We built a reconciliation loop using a combination of ArgoCD's resource tracking and a custom controller that scraped live cluster state on a 5-minute interval, diffed it against our Helm-rendered manifests, and pushed the deltas into a monitoring pipeline. Nothing fancy. About 400 lines of Go and a Prometheus exporter.

The first run returned 14 drifted resources. Four of them in production.

Point 2: The Real Problem Is Toil and Pressure, Not Malicious Intent

Every one of those manual edits had a story.

A memory limit bumped because an OOMKill was happening at 2 AM and someone needed to stop the bleeding. A replica count changed because load spiked and autoscaling hadn't kicked in fast enough. A ConfigMap updated because a third-party API changed its endpoint and we needed 30 seconds to fix it, not 30 minutes to run a pipeline.

These aren't reckless engineers.

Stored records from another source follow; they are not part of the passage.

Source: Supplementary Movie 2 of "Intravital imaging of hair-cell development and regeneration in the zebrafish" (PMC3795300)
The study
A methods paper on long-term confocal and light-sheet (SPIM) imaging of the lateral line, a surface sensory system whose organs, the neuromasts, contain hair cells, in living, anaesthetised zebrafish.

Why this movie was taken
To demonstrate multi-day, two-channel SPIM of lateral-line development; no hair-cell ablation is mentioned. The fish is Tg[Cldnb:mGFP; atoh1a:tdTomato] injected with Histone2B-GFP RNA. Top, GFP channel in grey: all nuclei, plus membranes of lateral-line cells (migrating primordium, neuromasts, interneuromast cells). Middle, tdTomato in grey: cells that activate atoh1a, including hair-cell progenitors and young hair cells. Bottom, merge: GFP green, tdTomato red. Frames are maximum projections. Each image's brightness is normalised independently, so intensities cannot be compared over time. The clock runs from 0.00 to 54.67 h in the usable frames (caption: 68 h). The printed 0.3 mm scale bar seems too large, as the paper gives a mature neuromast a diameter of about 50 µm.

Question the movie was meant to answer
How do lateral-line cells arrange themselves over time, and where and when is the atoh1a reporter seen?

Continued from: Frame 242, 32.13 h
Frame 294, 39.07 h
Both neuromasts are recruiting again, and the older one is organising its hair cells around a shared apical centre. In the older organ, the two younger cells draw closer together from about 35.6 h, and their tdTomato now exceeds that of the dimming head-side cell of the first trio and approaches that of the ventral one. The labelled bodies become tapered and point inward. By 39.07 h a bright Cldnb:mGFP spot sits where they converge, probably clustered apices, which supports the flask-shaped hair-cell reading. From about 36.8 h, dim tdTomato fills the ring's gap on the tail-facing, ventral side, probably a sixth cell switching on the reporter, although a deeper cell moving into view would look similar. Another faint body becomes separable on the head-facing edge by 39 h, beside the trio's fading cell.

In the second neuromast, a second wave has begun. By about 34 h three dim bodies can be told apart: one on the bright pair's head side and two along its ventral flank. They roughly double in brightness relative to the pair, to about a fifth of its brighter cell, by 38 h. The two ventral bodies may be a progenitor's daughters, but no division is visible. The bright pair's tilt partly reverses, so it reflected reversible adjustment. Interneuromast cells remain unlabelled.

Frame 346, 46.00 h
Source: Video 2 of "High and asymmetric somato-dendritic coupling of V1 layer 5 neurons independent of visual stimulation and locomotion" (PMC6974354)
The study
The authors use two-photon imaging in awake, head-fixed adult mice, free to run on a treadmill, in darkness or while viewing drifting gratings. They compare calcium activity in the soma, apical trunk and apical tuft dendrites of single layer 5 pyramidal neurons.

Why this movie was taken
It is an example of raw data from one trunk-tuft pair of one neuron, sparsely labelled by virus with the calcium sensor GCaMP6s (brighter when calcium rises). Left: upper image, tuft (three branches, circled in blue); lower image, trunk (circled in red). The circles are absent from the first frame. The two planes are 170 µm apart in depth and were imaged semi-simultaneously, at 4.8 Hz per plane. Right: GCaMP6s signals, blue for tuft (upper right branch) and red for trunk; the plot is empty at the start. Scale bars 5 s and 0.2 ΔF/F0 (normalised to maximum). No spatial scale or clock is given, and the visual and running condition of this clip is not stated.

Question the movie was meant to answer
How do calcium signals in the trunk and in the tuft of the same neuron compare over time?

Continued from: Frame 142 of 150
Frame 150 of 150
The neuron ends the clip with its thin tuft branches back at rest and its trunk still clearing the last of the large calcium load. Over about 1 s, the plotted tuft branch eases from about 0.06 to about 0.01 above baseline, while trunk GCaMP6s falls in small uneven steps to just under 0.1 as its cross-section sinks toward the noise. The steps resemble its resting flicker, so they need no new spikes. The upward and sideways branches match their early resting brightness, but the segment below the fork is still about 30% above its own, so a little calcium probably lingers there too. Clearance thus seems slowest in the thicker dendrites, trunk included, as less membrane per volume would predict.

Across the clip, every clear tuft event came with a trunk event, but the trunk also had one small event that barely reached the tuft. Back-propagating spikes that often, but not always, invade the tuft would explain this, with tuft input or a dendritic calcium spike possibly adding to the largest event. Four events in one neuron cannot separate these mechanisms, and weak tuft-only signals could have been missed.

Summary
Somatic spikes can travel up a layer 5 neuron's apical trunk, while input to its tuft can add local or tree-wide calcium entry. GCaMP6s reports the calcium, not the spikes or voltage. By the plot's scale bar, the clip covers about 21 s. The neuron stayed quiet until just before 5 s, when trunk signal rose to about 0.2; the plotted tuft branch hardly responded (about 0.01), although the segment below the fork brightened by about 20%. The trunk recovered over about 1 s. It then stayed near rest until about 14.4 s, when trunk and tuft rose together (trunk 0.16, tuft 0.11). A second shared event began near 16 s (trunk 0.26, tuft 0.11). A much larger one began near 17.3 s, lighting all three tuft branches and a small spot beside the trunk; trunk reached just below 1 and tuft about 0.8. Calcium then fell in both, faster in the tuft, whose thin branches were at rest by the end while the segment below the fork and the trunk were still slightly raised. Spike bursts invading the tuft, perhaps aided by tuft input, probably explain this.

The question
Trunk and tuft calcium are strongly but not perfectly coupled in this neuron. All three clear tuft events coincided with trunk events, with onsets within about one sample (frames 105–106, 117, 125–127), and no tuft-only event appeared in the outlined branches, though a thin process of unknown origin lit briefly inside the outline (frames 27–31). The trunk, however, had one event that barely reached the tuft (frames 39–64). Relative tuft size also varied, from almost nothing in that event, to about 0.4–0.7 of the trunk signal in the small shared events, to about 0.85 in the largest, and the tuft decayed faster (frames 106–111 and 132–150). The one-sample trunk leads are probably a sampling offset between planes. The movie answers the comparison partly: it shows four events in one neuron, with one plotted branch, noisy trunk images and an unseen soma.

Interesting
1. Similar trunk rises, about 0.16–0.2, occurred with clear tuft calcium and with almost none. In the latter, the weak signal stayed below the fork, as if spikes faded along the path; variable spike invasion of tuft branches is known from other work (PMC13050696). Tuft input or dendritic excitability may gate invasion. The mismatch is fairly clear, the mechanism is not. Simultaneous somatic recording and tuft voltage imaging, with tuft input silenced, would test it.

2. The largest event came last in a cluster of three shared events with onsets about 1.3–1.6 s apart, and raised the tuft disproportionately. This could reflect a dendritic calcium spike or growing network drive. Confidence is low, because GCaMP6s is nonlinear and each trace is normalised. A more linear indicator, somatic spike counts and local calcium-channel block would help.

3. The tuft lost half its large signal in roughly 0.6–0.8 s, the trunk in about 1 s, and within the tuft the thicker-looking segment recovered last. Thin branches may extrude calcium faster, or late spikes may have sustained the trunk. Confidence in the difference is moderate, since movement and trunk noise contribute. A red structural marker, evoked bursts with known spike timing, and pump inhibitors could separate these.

These are engineers solving real problems with the tools in front of them.

The issue is the feedback loop, or the lack of one. Without drift detection, that 2 AM fix becomes permanent. Nobody goes back. The PR never gets opened. The Helm chart never gets updated. And six weeks later, someone deploys from Git and rolls back the fix that's been holding production together.

Sound familiar?

The fix isn't telling people to stop using kubectl edit. It's making the correct path faster than the escape hatch, and making drift visible so it can't quietly accumulate.

Point 3: Alerting on Drift Changes the Culture

Once engineers could see a drift dashboard, broken down by namespace, by team, by resource type, behavior shifted. Not because we mandated it. Because visibility creates accountability in a way that process documents never do.

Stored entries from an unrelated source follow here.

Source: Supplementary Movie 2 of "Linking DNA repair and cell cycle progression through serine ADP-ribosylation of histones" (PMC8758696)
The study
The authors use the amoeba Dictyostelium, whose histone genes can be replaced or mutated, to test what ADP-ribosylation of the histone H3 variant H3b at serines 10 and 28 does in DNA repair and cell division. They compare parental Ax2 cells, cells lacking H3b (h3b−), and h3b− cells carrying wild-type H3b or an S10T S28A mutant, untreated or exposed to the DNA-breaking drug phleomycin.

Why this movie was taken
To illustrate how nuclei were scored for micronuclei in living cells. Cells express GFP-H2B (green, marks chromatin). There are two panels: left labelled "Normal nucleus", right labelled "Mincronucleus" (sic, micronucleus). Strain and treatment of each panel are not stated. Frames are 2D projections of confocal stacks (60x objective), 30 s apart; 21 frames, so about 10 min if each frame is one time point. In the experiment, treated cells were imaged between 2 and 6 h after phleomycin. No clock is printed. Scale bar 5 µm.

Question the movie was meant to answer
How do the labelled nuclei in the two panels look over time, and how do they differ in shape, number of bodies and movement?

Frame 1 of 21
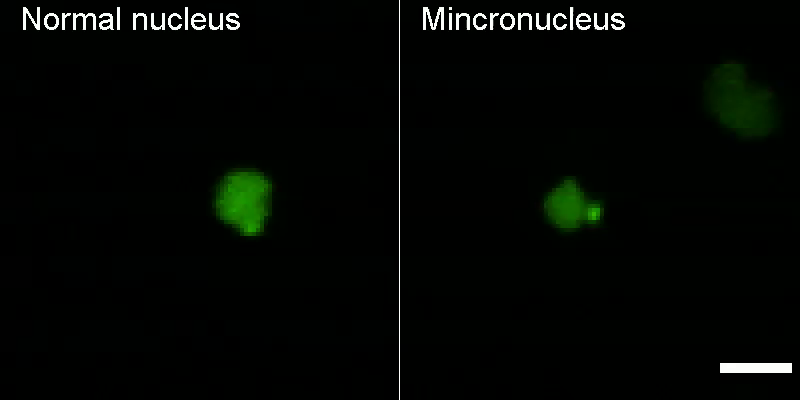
Each amoeba normally packs its genome, six chromosomes in the haploid Dictyostelium cell, into one nucleus. GFP-H2B is built into nucleosomes, so the signal here is chromatin; the cell bodies are unlabelled. At mitosis, a spindle inside a largely intact nuclear envelope pulls the chromosomes apart. In other cells, a fragment without a centromere, as a double-strand break can leave, or a lagging chromosome may miss the main mass and be packaged separately as a micronucleus. The study asks whether H3b, through ADP-ribosylation of serines 10 and 28, helps prevent such errors after phleomycin breaks DNA. Strain and treatment are not given for these cells.

Both main nuclei appear to be in interphase, with spread-out chromatin and no condensed plate or separating masses. The normal nucleus holds its chromatin in one body about 4 µm across, with a short, slightly brighter lobe continuous with the rest, probably a bulge of the deformable nucleus. In the other panel, a main nucleus about 3 µm wide has a compact body of roughly 1 µm at its edge, brighter than the nucleus and so probably denser in chromatin. One frame cannot tell whether a thin bridge joins them, or how the body arose. A fainter, two-lobed nucleus nearby probably belongs to another cell.

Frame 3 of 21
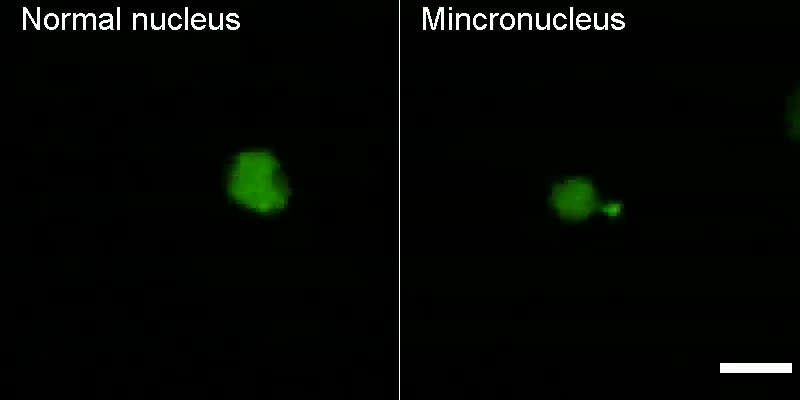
The small chromatin body is moving away from its main nucleus but may still be tethered to it. Over about a minute their centres separate from roughly 2 to 2.7 µm, and a faint GFP-H2B strand now spans the gap, about twice as bright as overlapping blur from two separate bodies would make it. That fits a chromatin bridge or a drawn-out neck of nuclear envelope, so the body could be a bleb still joined to the nucleus rather than a fully separate micronucleus. The pull probably comes from the cytoskeleton and streaming cytoplasm as the amoeba crawls. The main nucleus loses its pointed tip and rounds up.

The normal nucleus travels about 1.5 µm, and its lobe broadens back into the single mass, supporting a deformable bulge. A rim that was already dim on one flank deepens into a notch; it may be a DNA-poor nucleolus, which in Dictyostelium lies against the envelope (PMC6406644), or a fold. The neighbouring nucleus moves almost out of view, probably carried by its migrating cell.

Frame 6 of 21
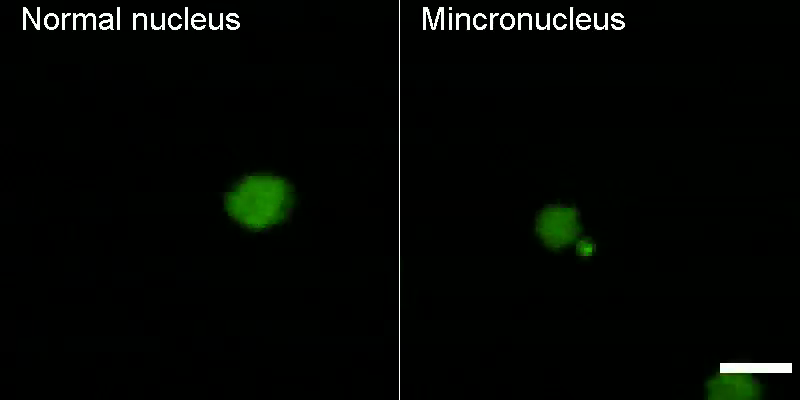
The small chromatin body and its main nucleus now travel as a pair, so they are probably tethered or carried in the same stretch of cytoplasm. The widening seen earlier did not continue. Within about 30 s their centres closed from about 2.7 to 2.3 µm, and the body swung around the nucleus by roughly 25°. The angle then held, and the spacing stayed between about 2.3 and 2.5 µm, while the pair moved, fastest in the last step. An elastic link could produce this recoil, but so could cytoplasmic flow or tilting in the projection. The strand is no longer distinct, but the gap at the end still holds slightly more signal than blur explains, so a thin link may persist. The body stays compact, round and brighter than the nucleus, with no sign of remerging.

The normal nucleus remains one body, moves about 1.4 µm and smooths into an oval. Its dim notch persisted for about a minute before shrinking to a faint rim, which fits a nucleolus turning out of profile or a fold relaxing. Another nucleus enters the micronucleus field, probably in a different migrating cell.

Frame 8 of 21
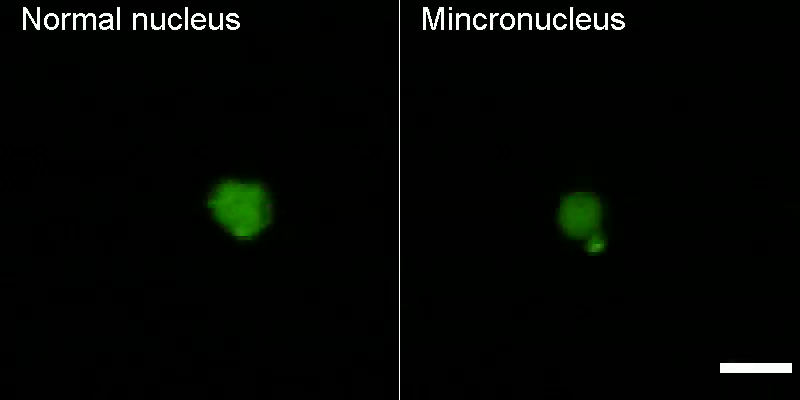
The small chromatin body now swings around its main nucleus without moving away from it. It sweeps about 55° one way in 30 s, then about 80° back in the next 30 s, while the centres stay 2.3 to 2.5 µm apart. Something holds it near the nuclear surface, but a short link fixed at one spot would limit so wide a swing; a longer or sliding tether, or confinement by crowded cytoplasm, fits better. Turning of the whole nucleus could also carry the body, since Dictyostelium nuclei are linked to the centrosome and its microtubules. Yet a blunt corner on the nuclear edge shifts by only about 20° during the first sweep, which argues against rigid rotation there; the nucleus then rounds up and loses this landmark. Signal in the narrow gap is no more than blur would give, so it is not evidence of a bridge. The body stays compact and separately visible, so it is not remerging.

The normal nucleus drifts about 1.3 µm and changes from an oval to an angular shape with a shallow dent, yet remains one chromatin mass, probably moulded by cytoskeletal forces. A dim rim persists on the same side, which fits a peripheral nucleolus.

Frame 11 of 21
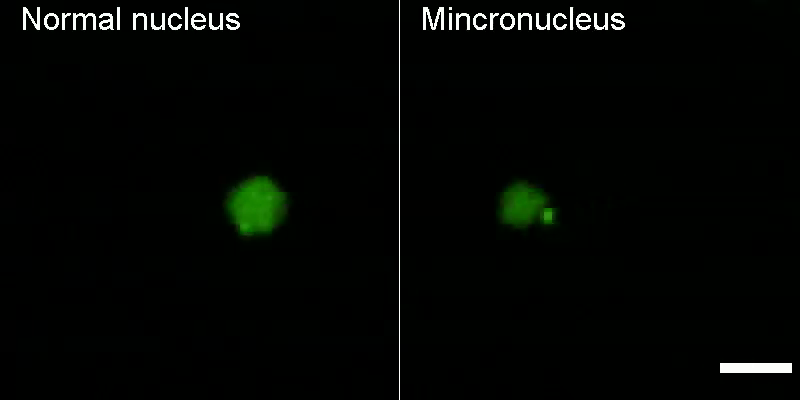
The small chromatin body is now towed behind its main nucleus, which suggests a link between them or shared confinement. The nucleus travels about 4 µm in 90 s at a steady 1.3 to 1.5 µm per 30 s, while the body swings roughly 40° to its trailing side. Their centres stay 1.9 to 2.3 µm apart, ending near the closer value. Streaming cytoplasm carrying both could look similar, and no distinct strand is visible. The nucleus also develops a blunt corner on its trailing side. The body shifts toward this corner, which itself moves little, so turning of the whole nucleus explains the swing less well. The body remains compact and has not remerged.

The normal nucleus moves about 1.1 µm and loses its dent. A small, brighter spot stands out at its edge for at least 30 s, continuous with the main mass. It lies on the same side as the bright lobe seen at the start, so it is more likely a lasting dense chromatin domain than a passing bleb. It could be the cluster of all six centromeres, which lies just inside the envelope beside the centrosome (PMC13510849), but no centromere marker is present.

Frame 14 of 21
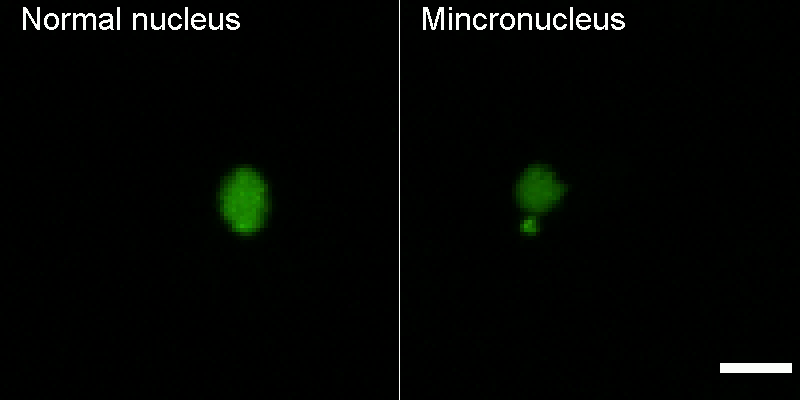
The main nucleus slows and reverses course, yet the small chromatin body stays with it. The nucleus advances about 0.7 µm, then turns back and ends about 1.5 µm from its start. The body swings about 35° one way, 20° back, then 70° the first way again, while the centres part from 1.9 to 2.5 µm. Staying close through a reversal fits a slack tether, though streaming cytoplasm could move both, and no distinct strand crosses the gap.

The nucleus keeps its corner at first, stretches briefly toward the body, then shows a sharp point on the same side the corner had occupied, about 100° away from the body. That side trailed before and leads now, so the point follows neither the body nor the direction of travel. It may mark a fixed feature of the nucleus, such as a stiffer region or an attachment to the cytoskeleton, but nothing labelled here identifies it. The body remains compact and bright.

The normal nucleus switches between oval and round, ending about 3.5 by 4.8 µm, still one mass. Its bright edge spot fades and returns on the same side, favouring a lasting dense chromatin domain over a passing bleb.

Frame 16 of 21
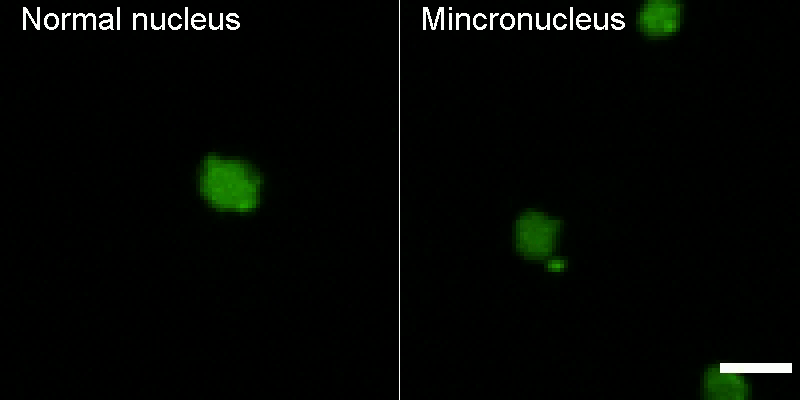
The small chromatin body now travels ahead of its main nucleus, so it cannot simply be towed: cytoplasmic flow probably carries both, or the nucleus pushes it along. The nucleus moves about 1.7 µm, then 1.4 µm. It first closes on the body, from about 2.5 to 2.2 µm between centres, before the body moves ahead to about 2.5 µm and swings roughly 35° sideways. The body stays compact, with no distinct strand. The nuclear point shifts in the same rotational sense but earlier, so rigid turning alone fits poorly. That point now trails, again showing that it does not depend on the direction of travel.

The normal nucleus turns by roughly 40 to 50°, its long axis, bright edge spot and dim rim all shifting the same way, which favours a fixed dense chromatin domain in a rotating nucleus. A blunt lobe forms on its leading side, opposite the spot. In Dictyostelium cells migrating toward attractants the centrosome usually lies behind the nucleus (PMC9179490), so a spot at the trailing end would fit centrosome-associated centromeres, though neither structure is labelled. An entering neighbour nucleus also has a bright edge spot, so this feature is not unique to one nucleus.

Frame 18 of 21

We tagged each drift event with:

The last-known modifier (pulled from audit logs via Kubernetes API)
Time since divergence
Severity of the delta

A replica count change is low severity. A security context change is high. A resource limit change that's 4x the declared value gets a PagerDuty alert.

Within three weeks of launching the dashboard, the team had self-corrected 11 of the 14 original drifted resources without us asking. They just didn't want to see red in their namespace.

We also made it a blocker on our weekly architecture review. Any service with unresolved drift older than 72 hours got a 5-minute explanation from the owning team. Not punitive, just a forcing function for documentation and communication.

Point 4: Drift Detection Has to Be Cheap to Maintain

Here's where most homegrown solutions fall apart. You build the thing, it works, then it becomes another system someone has to babysit.

We kept ours deliberately simple:

No custom UI. A Grafana dashboard pulling from Prometheus.
The controller runs as a standard Kubernetes deployment with a ServiceAccount scoped to read-only cluster access.
The diff logic uses server-side apply dry-runs, which Kubernetes gives you for free.
Total compute overhead is negligible.

We've been running it for eight months. It's needed exactly two bug fixes and one config update when we migrated Helm chart versions. That's it.

Complexity is debt. Every additional feature you bolt on is another thing that can fail or get abandoned.

The Takeaway

Drift detection isn't a Kubernetes problem. It's a systems problem. The cluster just happens to be where the drift lives.

If you're running GitOps and you've never run a diff between your declared manifests and your live cluster state, you probably have drift. You just don't know what it looks like yet.

The question worth sitting with: what decisions are you currently making based on cluster state that you think matches Git, but doesn't?